Voting is such a basic requirement of democracy that it is baffling how any citizen could fail in the responsibility to go to the polls on Election Day. These days, the commitment to assure freedom, justice and equality for all is under attack in the republic. One would expect that all citizens averse to the authoritarianism proposed by conservative Republicans would be certain to cast their votes.
For Blacks, every election is important, regardless of the issues or the candidates. Every election is a test of the dynamic political response to any subject before them. Conservatives still remember the massive turnout for Lyndon Johnson in 1964 that assured the passage of the Civil Rights Act. The one-sided 95% Black vote for Johnson also assured passage of the Voting Rights Act in 1965 and the Federal Fair Housing Act of 1968.
Since the LBJ election in 1964, Republicans have had to promote presidential candidates with the capacity to win despite losing 90% of the Black vote.
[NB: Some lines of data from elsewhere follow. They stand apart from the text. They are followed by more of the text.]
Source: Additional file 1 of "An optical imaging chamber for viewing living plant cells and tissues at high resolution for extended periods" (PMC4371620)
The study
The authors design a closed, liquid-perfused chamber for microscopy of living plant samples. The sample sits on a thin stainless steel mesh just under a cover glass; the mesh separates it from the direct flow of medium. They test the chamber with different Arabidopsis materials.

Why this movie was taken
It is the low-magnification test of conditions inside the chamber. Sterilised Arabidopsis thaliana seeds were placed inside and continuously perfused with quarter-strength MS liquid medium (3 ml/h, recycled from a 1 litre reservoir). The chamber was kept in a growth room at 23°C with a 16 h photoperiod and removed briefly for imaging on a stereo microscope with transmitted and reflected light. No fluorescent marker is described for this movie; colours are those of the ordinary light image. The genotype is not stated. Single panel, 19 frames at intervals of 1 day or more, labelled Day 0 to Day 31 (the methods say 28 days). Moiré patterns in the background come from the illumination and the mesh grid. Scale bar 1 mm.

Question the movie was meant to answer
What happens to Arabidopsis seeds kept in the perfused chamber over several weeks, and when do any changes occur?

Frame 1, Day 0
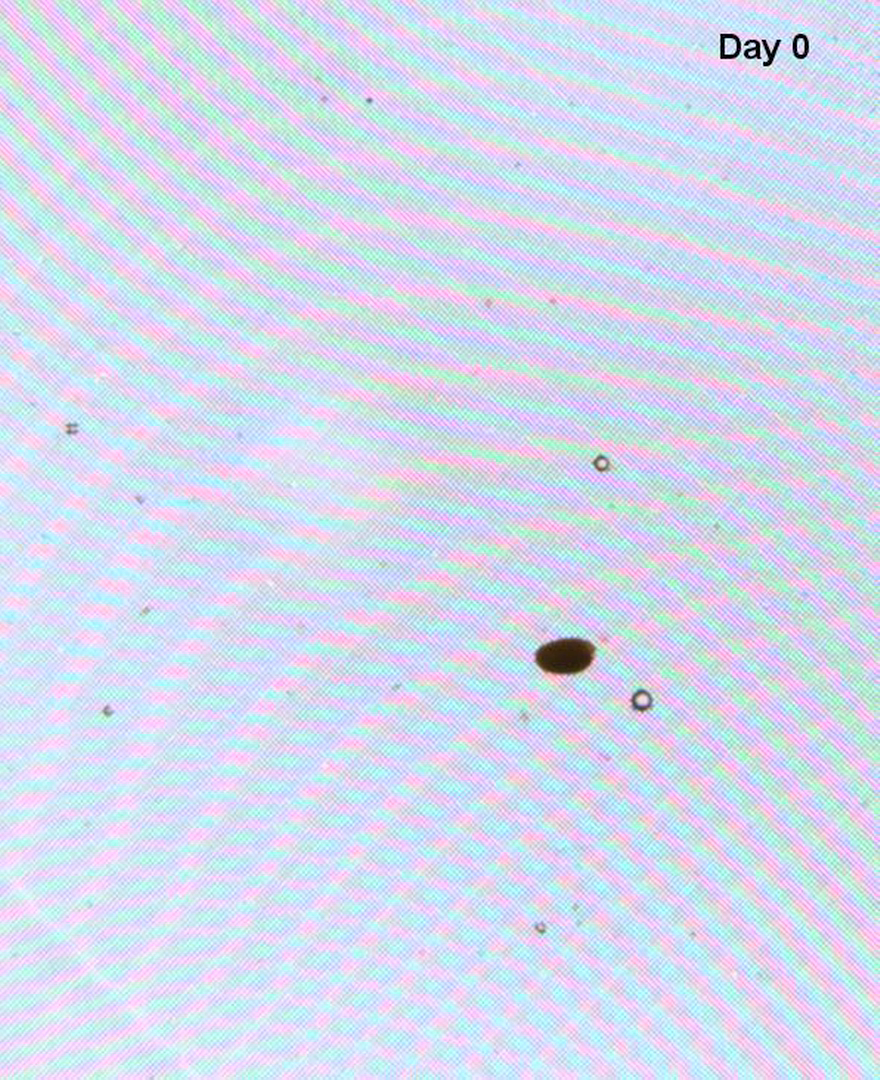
The system is a single Arabidopsis seed: a nearly full-grown embryo with two cotyledons, a hypocotyl and a radicle, folded inside one living layer of endosperm and a dead, tannin-rich testa. In other work, a dry seed that takes up water restarts respiration and translation within hours. Gibberellin then outweighs abscisic acid, the endosperm over the radicle tip loosens its walls, and lower hypocotyl and radicle cells elongate until the testa and then the endosperm rupture. The embryo first lives on stored oil and protein, and must green and photosynthesise before these run out.

The experiment asks whether a seed confined between mesh and cover glass can complete this sequence. The flowing quarter-strength MS must deliver water, ions and dissolved gases, while the growth room supplies warmth and long days.

At Day 0 the seed is still closed: its outline is a smooth, compact oval, with no split in the coat and no radicle or root hairs outside. It looks dark brown because the pigmented testa and dense embryo block the transmitted light, so the embryo's state is hidden. The seed is probably already imbibing, but one frame cannot show swelling or prove viability. The small rings nearby are probably air bubbles.

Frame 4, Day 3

The effort to overcome this impediment has induced conservatives to attack in courts the provisions of the Voting Rights Act and to engage in essentially unconstitutional strategies to diminish the Black vote or modify its power with questionable political redistricting strategies.
When the Bay State Banner was first published in 1965, the Black vote had just emerged from the victory that established the Civil Rights Act to make it unlawful everywhere in the United States to discriminate on the basis of race in education, employment and places of public accommodation.
The Banner’s slogan on the paper at that time was “Unity, Progress. Let’s do it ourselves.” The message was to work together to achieve change without undue reliance on affirmative action. Early on there was some unrealistic expectation that benefits would come from affirmative action, that was considered by some to be a quasi form of reparations.
Blacks have a visionary concept of America and the commitment and endurance to exercise their right to vote in every election to enact it democratically.